A metal film consisting of one or a combination of two or more selected from W, Mo, Ti, and Ni can be used.
;'For; 151 voices In addition, the present invention can be modified and implemented in various ways without departing from the gist.

〔Effect of the invention〕

According to the present invention, spot irradiation with a laser beam is used to form a contact hole in an insulating substrate and/or an interlayer insulating layer, and selective irradiation with a laser beam through a photomask is used to form a pattern on a wiring conductor layer. As a result, it is possible to provide a method for manufacturing a multilayer wiring board with extremely simple steps and excellent mass productivity.

[Brief explanation of the drawing]

FIG. 1 is a process diagram for explaining a method for manufacturing a multilayer wiring board according to an embodiment of the present invention, and FIG. 2 is a diagram for explaining another example of the pattern forming process of a wiring conductor layer in the present invention. It is. 1... Insulating substrate made of thermoplastic resin, 2... First
wiring conductor layer, 3... photomask, 4... laser beam, 5... laser beam, 6... contact hole, 7... second fa distribution conductor layer, 8... photo Mask, 9... Laser light, 10... Adhesive layer, 11... Glabellar insulating layer made of thermoplastic resin, 12... Laser beam, 13... Contact hole, 14... Third Wiring conductor layer, 15... optical lens for pattern reduction. Applicant's agent Patent attorney Shikihiko Suzue Figure 1 (1) Figure 1 (2) Figure 2

Claims (5)

[Claims] (1) A method for manufacturing a multilayer wiring board in which an insulator having contact holes and a wiring conductor layer having a predetermined pattern are alternately laminated, and the wiring conductor film of each layer is electrically connected through the contact hole.
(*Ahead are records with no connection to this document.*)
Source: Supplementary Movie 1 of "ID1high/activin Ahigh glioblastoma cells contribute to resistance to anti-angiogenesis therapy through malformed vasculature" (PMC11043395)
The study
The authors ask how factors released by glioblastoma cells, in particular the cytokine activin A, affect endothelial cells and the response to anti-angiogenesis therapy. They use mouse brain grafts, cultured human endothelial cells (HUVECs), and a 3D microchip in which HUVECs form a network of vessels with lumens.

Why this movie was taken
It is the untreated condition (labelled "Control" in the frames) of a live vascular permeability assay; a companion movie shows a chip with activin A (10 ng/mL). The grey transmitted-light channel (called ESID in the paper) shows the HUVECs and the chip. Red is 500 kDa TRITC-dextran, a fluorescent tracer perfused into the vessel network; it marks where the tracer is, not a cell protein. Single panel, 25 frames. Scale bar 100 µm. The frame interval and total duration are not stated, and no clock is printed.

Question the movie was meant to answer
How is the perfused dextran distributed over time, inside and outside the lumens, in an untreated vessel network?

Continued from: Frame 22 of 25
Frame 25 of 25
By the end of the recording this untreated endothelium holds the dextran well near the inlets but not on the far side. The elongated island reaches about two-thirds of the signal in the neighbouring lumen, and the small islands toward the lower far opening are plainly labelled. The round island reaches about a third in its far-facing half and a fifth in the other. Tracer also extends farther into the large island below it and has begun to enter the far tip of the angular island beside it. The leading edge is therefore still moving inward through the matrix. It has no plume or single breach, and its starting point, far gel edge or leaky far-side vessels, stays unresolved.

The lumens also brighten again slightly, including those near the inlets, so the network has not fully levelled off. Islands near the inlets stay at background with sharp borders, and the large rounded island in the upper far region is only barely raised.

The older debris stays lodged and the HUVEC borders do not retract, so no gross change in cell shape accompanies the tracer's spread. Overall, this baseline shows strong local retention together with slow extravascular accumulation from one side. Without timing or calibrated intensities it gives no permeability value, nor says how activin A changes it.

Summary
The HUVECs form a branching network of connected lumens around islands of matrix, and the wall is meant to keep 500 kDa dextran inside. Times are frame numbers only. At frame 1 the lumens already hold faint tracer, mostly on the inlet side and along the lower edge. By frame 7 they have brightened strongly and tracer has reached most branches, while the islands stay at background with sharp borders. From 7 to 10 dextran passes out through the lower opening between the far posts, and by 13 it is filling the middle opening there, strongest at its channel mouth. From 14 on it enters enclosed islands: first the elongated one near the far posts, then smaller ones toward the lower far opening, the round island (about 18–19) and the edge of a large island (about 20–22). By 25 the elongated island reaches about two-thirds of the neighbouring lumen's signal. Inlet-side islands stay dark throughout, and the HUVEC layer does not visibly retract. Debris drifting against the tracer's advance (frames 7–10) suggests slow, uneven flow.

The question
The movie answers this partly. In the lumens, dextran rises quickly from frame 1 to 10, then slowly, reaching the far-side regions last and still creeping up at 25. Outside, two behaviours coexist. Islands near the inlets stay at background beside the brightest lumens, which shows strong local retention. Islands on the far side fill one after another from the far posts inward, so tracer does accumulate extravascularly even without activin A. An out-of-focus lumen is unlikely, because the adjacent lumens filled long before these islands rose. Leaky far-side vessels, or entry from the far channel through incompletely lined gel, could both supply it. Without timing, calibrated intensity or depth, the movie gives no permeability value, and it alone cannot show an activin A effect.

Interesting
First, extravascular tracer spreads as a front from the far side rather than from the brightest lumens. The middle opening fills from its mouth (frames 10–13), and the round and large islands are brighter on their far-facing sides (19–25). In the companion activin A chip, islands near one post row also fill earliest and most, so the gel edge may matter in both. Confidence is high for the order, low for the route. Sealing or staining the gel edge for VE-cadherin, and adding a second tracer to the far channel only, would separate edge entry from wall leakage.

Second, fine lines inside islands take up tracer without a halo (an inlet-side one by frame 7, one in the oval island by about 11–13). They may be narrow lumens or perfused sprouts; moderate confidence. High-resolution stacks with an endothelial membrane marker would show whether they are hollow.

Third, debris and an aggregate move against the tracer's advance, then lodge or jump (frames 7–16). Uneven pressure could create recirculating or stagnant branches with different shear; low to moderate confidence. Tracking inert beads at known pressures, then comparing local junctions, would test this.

A thermoplastic resin is used as the body, and a contact hole is formed in the insulator made of the thermoplastic resin by irradiation with a laser beam,
Further, the method for manufacturing a multilayer wiring board is characterized in that pattern formation of the wiring conductor layer is performed by selectively irradiating the wiring conductor layer with laser light through a photomask to evaporate and remove unnecessary portions. (2) The method for manufacturing a multilayer wiring board according to claim 1, characterized in that a laser beam including a wavelength in an infrared region is used as a laser beam for forming the contact hole. (3) The method for manufacturing a multilayer wiring board according to claim 1, characterized in that a laser beam having a wavelength in the ultraviolet region is used as the laser beam for patterning the wiring conductor layer. (4) As the conductor wiring layer, Al, Cu, Ag, Au,
One or two selected from Cr, W, Mo, Ti, and Ni
2. The method for manufacturing a multilayer wiring board according to claim 1, characterized in that a metal film consisting of a combination of more than one type is used. (5) The multilayer wiring board according to claim 1, wherein an optical lens for pattern reduction is inserted between the photomask and the wiring conductor layer when forming the pattern of the wiring conductor layer. Production method.